TST (test) performs a bitwise AND between operands to test bits, updates condition flags (notably Z and N), and discards the result. This is effectively "ANDS without write-back," used to check whether specific bits are set or clear before a conditional operation.

TST r0, 0x80000000 checks the sign bit of the low 32 bits by ANDing r0 with the mask and sets condition flags without storing a result.

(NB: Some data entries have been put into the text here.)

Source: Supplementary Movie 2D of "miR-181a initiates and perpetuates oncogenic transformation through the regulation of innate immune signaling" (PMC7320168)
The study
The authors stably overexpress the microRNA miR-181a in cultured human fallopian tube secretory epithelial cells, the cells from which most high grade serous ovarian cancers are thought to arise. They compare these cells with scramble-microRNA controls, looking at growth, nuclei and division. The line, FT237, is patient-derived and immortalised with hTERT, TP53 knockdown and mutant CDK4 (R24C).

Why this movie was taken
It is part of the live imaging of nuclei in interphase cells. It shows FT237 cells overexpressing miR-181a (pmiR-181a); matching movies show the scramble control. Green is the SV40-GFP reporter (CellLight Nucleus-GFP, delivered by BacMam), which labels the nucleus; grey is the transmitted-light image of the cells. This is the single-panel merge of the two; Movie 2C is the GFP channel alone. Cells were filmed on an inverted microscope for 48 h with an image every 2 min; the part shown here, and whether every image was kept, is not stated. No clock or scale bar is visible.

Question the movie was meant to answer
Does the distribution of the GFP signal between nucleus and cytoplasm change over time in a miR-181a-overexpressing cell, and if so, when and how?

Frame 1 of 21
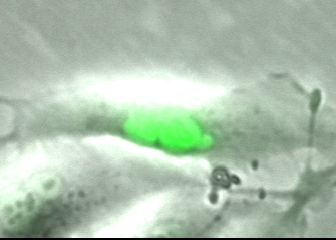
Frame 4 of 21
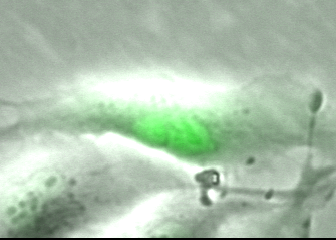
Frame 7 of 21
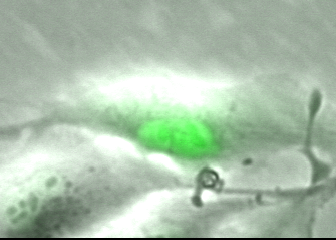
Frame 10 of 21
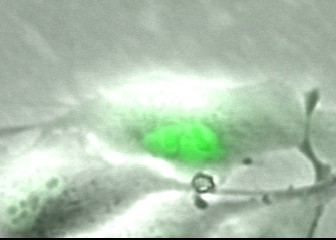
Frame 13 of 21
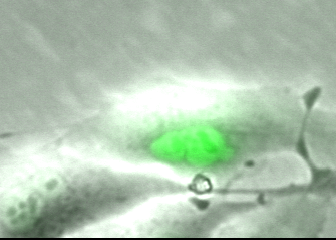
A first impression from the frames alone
Abrupt loss of nuclear containment in a spread interphase cell, then immediate recovery. Seen: SV40-GFP is concentrated in the nucleus at frame 1. At frame 2 the nucleus is much dimmer and the cytoplasm on both sides is brighter, and by frames 3 to 4 the nucleus is already brightening within the same notched outline. Established: soluble NLS-GFP behaves this way in transient nuclear envelope rupture. Inference: a hole opened and was largely sealed or narrowed within about one to two frame intervals. The background does not mention any rupture. The event falls between the first two frames, so there is almost no pre-rupture baseline.

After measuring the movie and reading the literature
Nucleus leaks, then slowly refills: already published
In one miR-181a-overexpressing fallopian tube cell the nucleus suddenly spills about half of its green reporter into the cell body and takes most of the movie to gather it back; the paper itself reports, illustrates and counts such nuclear membrane ruptures.

The decisive marker is missing: no membrane, BAF or cGAS signal was imaged, so a hole is inferred, and the count is one event in one cell with one frame before it.

A healthy nucleus keeps NLS-tagged GFP inside by import behind an intact envelope. In this miR-181a-overexpressing cell containment fails once, between the first two frames. Much of the nucleus is saturated in the merge, so I used the unclipped twin, Movie 2C.

Nuclear core brightness falls to 48% in one interval. Cytoplasmic signal more than doubles on both sides. A fixed-size nuclear mask holds 0.536 of the GFP before and 0.285 after; my earlier 0.47 to 0.18 was exaggerated by a shrinking outline. Total GFP changes by 3%. The reporter moved. A neighbouring nucleus, background and transmitted-light sharpness do not jump, which argues against focus or exposure. The cell stays spread and the nucleus keeps its lobes, unlike cells entering mitosis.

The same frame-to-frame measure finds this drop (ratio 0.60) and none like it in the pre-mitotic part of Movie 1B, a second miR-181a cell (lowest 0.94), or of scramble Movie 1A before mitotic rounding. The scramble cell of Movie 2A is also steady. So 1 of 2 miR-181a cells and 0 of 2 scramble cells: too few to support any effect of miR-181a.

'Immediate recovery' needs softening. Refilling begins by the next frame, so the hole had closed or narrowed, but half of the loss returns only at frames 6-7. Core brightness is back by frames 20-21, while the fixed-mask fraction regains about 89% of its loss. At 2-minute frames, unverified here although the sister Movie 2A has that clock, the half-time would be 8-10 minutes, like the fast class in lamin A/C-deficient cells, 13 +/- 6 min (PMC4962089).

A transient interphase envelope rupture explains this best. A knob at the right pole vanishes and returns; blebs often rupture (PMC13761373), but dilution alone would hide it, so I assign no site.

None of this is new. The authors call the movie 'nucleus rupture', report ruptures in 2% of control and 50% of miR-181a cells, show what appears by eye to be this cell in Fig. 3b and count events in Fig. 3c-d. Methods describe the assay. Only a one-cell recovery curve was not found in what I could read; the supplementary figures were unavailable. The finding is real, correctly interpreted and already in the source paper.

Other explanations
Mitotic envelope breakdown: <1%; this cell neither rounds nor divides, whereas Movie 1B rounds up within frames 67-71 as its nuclear outline is lost, as does Movie 1A.
Focus, exposure or splice artefact: about 1%; total GFP, background, neighbour and transmitted-light sharpness do not jump.
Temporary failure or reversal of nuclear transport with an intact envelope: about 2%; half of the reporter leaving within one interval is too abrupt (inference). The decisive test, a membrane or BAF/cGAS marker, cannot be run.
Cell shape change or nuclear rotation: <1%; would not raise cytoplasm on both sides with conserved total.

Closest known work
PMC7320168 (source; opened by passages): nearest; same movie, same interpretation. Left as new: at most the recovery curve of one cell.
PMC4962089 (opened): nearest outside paper; NLS reporter in lamin A/C-deficient cells, same sudden loss and gradual refill, fast half-time 13 +/- 6 min, slow 67 +/- 43 min, attributed to repair plus re-import. Differs in cell type and cause. Our 8-10 min (if 2-min frames) lies in the fast class.
PMC13761373 (opened): NLS-GFP in MEFs and HT1080; blebs mostly precede rupture and rupture repeatedly; relevant to the knob.
PMC5120486 (opened): lamin A/C-suppressed ovarian surface epithelial cells; nuclear herniation and micronuclei by H2B-GFP, no soluble-reporter leakage in the passages read.
PMC8657813 and PMC9617480 (abstracts only): repair machinery (ESCRT/BROX; lamin C with BAF and cGAS).

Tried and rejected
Measuring on the merge: 60% of nuclear pixels saturated in frame 1 and transmitted light contaminates the subtraction. Otsu outlines: swallow cytoplasm (8,602 px in frame 2). Edge-based outlines: good for core brightness, but shrink at frame 2, so their nuclear fraction (0.47 to 0.18) is replaced by the fixed-mask value (0.536 to 0.285). Single-exponential recovery: plateau 1.14 and time constant 14.2 intervals, outside the observed brightness; exponential plus line fits within 0.027, given no mechanistic weight. Left-arm emptying: cell drifts right and the arm retracts. First automated scan of 1A/1B: bright rounded cells enter the segmentation; replaced by green-minus-grey scan with a positive control. Total GFP in scramble Movie 2A falls 393k to 363k over 10 frames, so the total is not perfectly stable even without rupture; the 3% step here is within that drift. Literature searches: checks.

Z=0 implies MSB=1 (negative), Z=1 implies MSB=0 (non-negative).

LDRNE r1, =0xFFFFFFF; if Z=0, sign bit set MSB=1 (result non-zero  $\rightarrow$  NE), set upper 32 = all 1s

LDREQ r1, =0x000000000; if Z=1, sign bit clear MSB=0 (result zero  $\rightarrow$  EQ), set upper 32 = all 0s

## 64-bit Multiplication

```
; product (r5:r4) = multiplier (r1:r0) × multiplicand (r3:r2)
; (r5:r4) = r0 × r2 + 2<sup>32</sup> × (r1 × r2 + r0 × r3) + 2<sup>64</sup> × r1 × r3
; The last item exceeds 64 bits and thus it is ignored.

UMULL r4, r5, r0, r2  ; (r5:r4) = r0 * r2
MLA r5, r1, r2, r5  ; r5 = r5 + r1 * r2
MLA r5, r0, r3, r5  ; r5 = r5 + r0 * r3
```

UMULL r4, r5, r0, r2 computes the 64-bit product of the low words and places the low 32 bits in r4 and the high 32 bits in r5, establishing the initial 64-bit accumulator. MLA Multiply Accumulate: MLA Rd, Rn, Rm, Ra computes Rd =  $(Ra + (Rn \times Rm))$  mod 2^32. Only the least-significant 32 bits of the sum are written to Rd; any higher bits are discarded.

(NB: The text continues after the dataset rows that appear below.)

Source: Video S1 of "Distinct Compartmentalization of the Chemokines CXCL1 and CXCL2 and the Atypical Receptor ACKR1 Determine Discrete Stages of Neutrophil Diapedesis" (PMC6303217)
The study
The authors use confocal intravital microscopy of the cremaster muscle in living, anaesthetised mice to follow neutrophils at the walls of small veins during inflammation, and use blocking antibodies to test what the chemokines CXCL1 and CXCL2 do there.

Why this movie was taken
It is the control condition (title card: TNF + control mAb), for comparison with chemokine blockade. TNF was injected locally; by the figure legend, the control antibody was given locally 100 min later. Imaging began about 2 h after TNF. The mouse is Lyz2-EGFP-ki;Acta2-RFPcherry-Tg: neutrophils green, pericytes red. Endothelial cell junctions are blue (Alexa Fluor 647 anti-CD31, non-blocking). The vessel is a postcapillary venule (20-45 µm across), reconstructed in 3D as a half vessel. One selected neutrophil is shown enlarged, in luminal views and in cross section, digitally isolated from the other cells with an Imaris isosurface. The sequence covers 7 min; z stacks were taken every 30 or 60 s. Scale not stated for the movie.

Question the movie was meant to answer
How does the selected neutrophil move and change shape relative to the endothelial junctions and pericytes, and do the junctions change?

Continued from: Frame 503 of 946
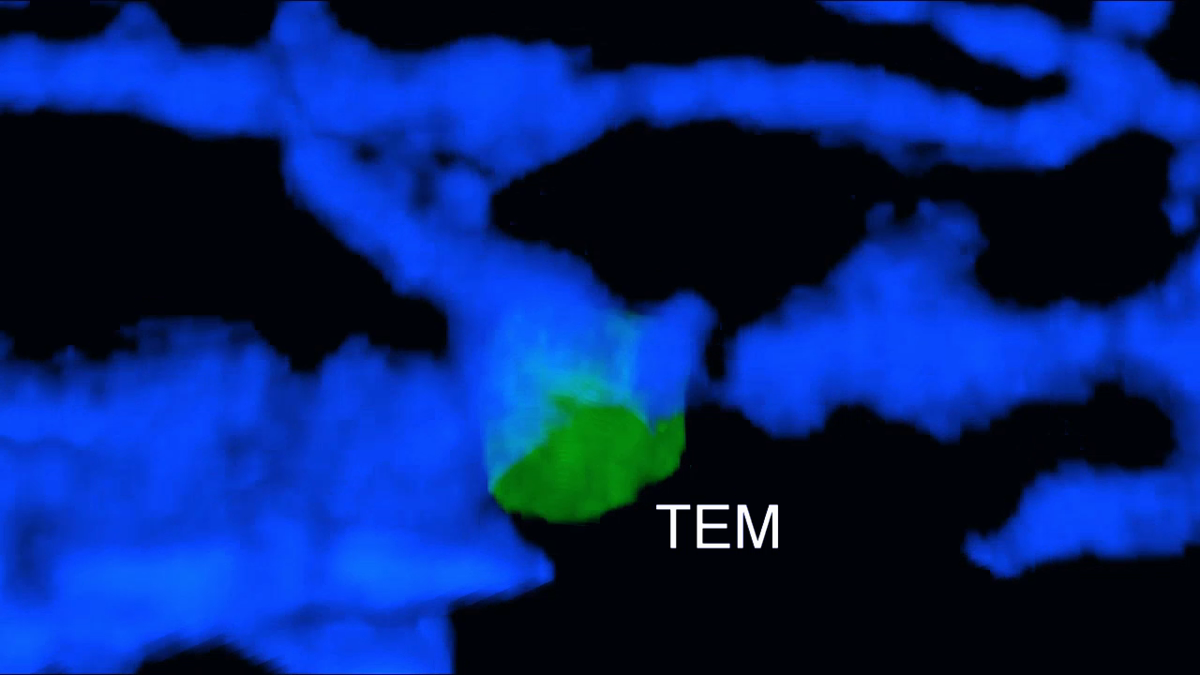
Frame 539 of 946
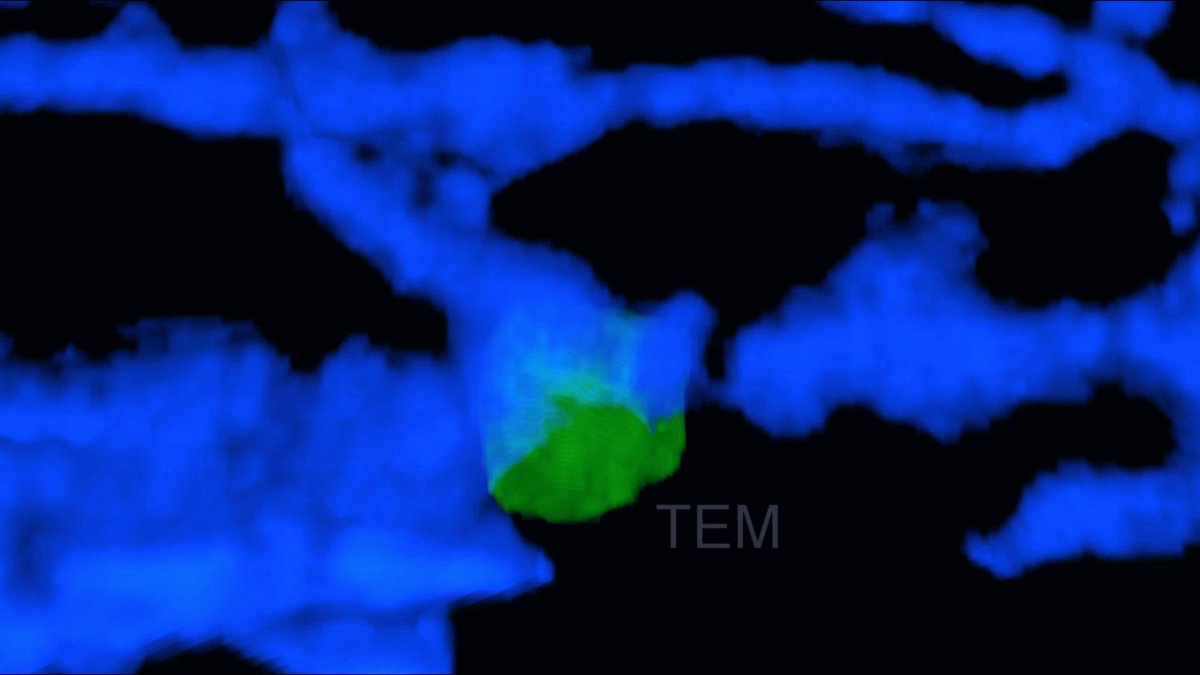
Neither the neutrophil nor the endothelium changes: the cell keeps the same outline, half veiled by CD31 signal, and the narrow break beside it keeps its faint lower bridge. The view is held on one stack, so this shows neither a pause by the neutrophil nor a stall in junction closure.

Only the authors' "TEM" label fades, which probably marks the end of the step they call transendothelial migration. That agrees with the loss of the luminal lobe, but it is their interpretation, and a cross section must still show the whole cell beneath the endothelium.

If it is there, the neutrophil now faces the basement membrane and pericyte sleeve, where cells in other venules crawl before finding a gap. Later stacks should show whether it moves off along the wall and whether the CD31 break fills in, which would separate true resealing from a tilt of the wall.

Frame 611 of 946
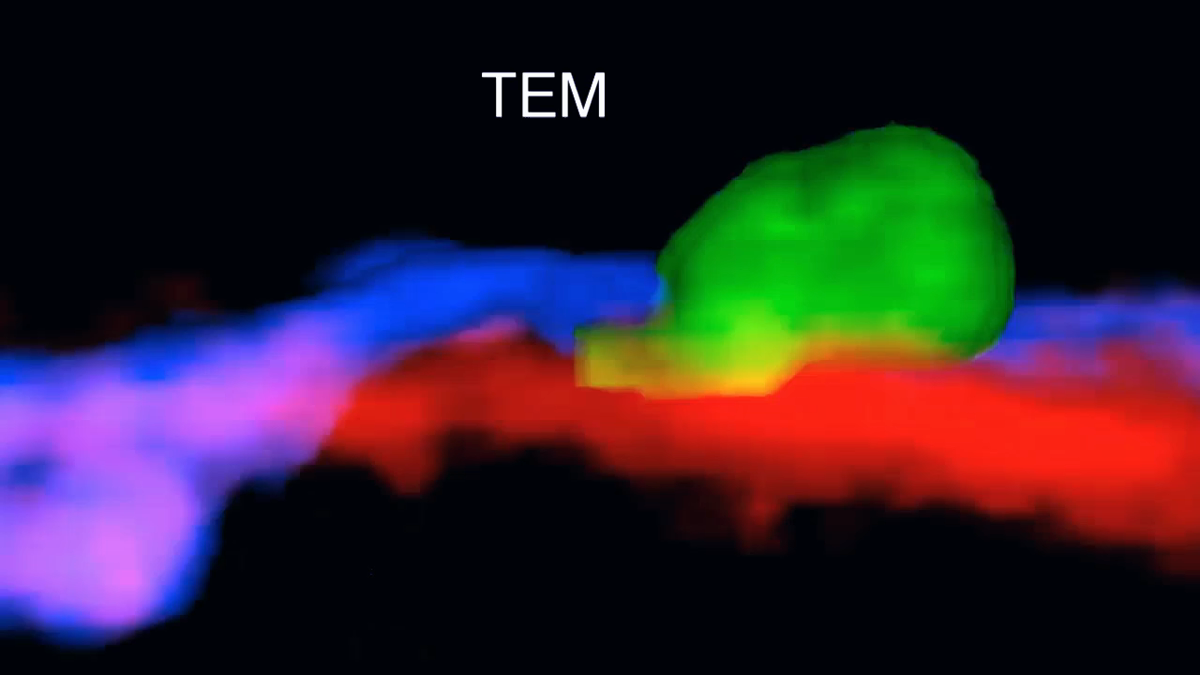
Seen in cross section, the neutrophil is at an early stage of crossing: most of its body still bulges into the lumen, while a thin, flat foot reaches past the end of the CD31 layer and lies between endothelium and pericytes. The sequence has evidently been restarted from an earlier stack, so the cell has not backed out into the lumen.

This supports the earlier inference that a small process leads the way beneath the junction. Actin polymerisation probably drives it, with the bulky nucleus and cytoplasm still to follow. CD31 signal stops at one flank of the cell and resumes beyond the other, as expected if the neutrophil plugs the opening.

The pericyte layer runs unbroken beneath, and its signal blends with the foot. That suggests close apposition, but axial blur could produce the same overlap, and the foot's square end is probably a reconstruction edge. No pericyte gap or exit is visible here.

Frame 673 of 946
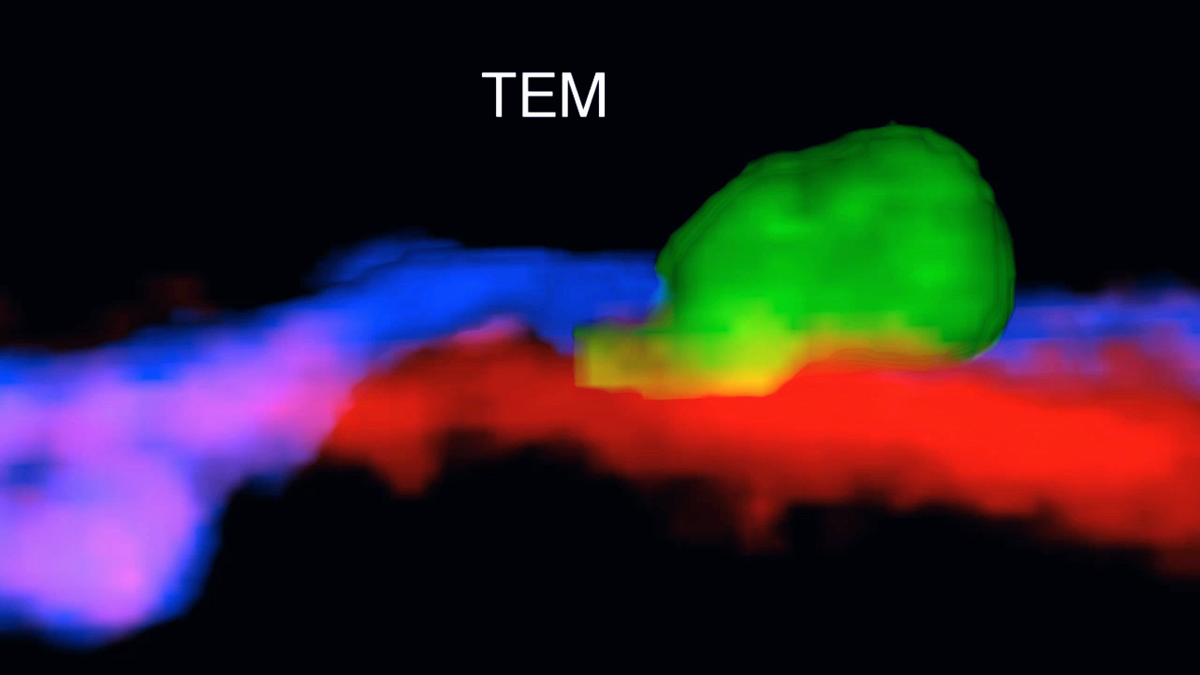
The neutrophil, endothelium and pericytes do not change: the cell keeps its large luminal body and thin subendothelial foot, and the CD31 and pericyte layers hold their shapes. The view appears held on a single stack, so this is not evidence that the neutrophil has stalled partway through.

My earlier reading of the CD31 interruption as the plugged opening was too firm. The interruption is about as wide as the whole cell body, whereas the break seen from the lumen was narrower than the departing tail lobe. Much of the interruption is probably weakly labelled endothelial cell body, or border hidden by the neutrophil, with the true pore confined to where the foot passes beneath the CD31 edge.

If so, the next stacks should show the foot swelling between endothelium and pericytes as the luminal body empties into it.

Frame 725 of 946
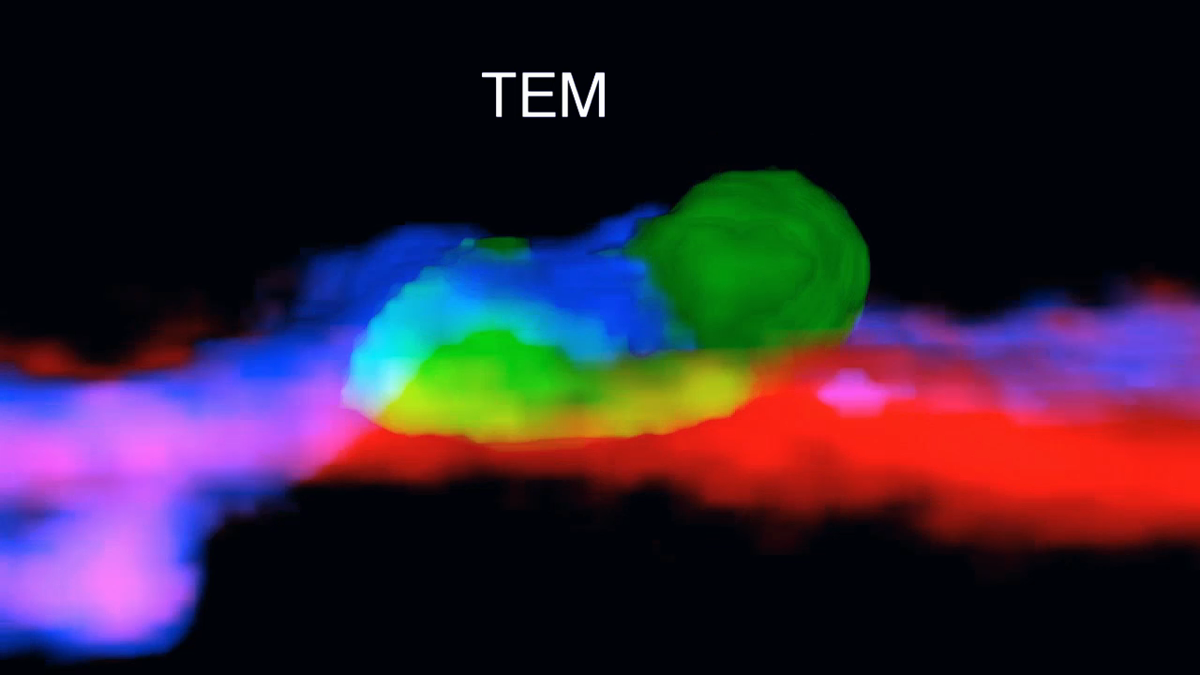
The neutrophil is transferring its body through the endothelium. Over successive stacks, its foot first lengthens as a thin tongue between the CD31 layer and the pericytes, then its far end thickens into a lobe while the luminal body shrinks to a ball about two thirds as wide as at the start. The cell becomes a dumbbell joined beneath the CD31 edge, which fits a narrow pore better than a body-wide gap and gives the cross-sectional support the luminal views lacked. Actin-driven protrusion probably opens the path, with rear contraction then pushing cytoplasm and the deformable nucleus through, though no nuclear marker shows when the nucleus passes.

The CD31 layer arches over the swelling lobe, so the endothelium appears to be lifted, probably stretching against the stiffer wall below. A small patch of neutrophil surface shows at the top of this dome; a similar spot came and went two stacks earlier, and both match the patch seen within the CD31 veil from the lumen. Stretched endothelium too thin to register is a likelier cause than a second breach. The pericyte layer stays continuous and no process emerges beyond it, so the cell is spreading along the sleeve rather than leaving the venule.

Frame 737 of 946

MLA r5, r1, r2 adds the cross term r1 r2 (which conceptually belongs at bit position 32) into the high half r5

MLA r5, r0, r3, r5 similarly adds the other cross term r0 r3 into r5, completing the contribution of both cross terms at the correct alignment; overflow beyond 32 bits of r5 is discarded, ignoring the 2^64 (r1 r3) part.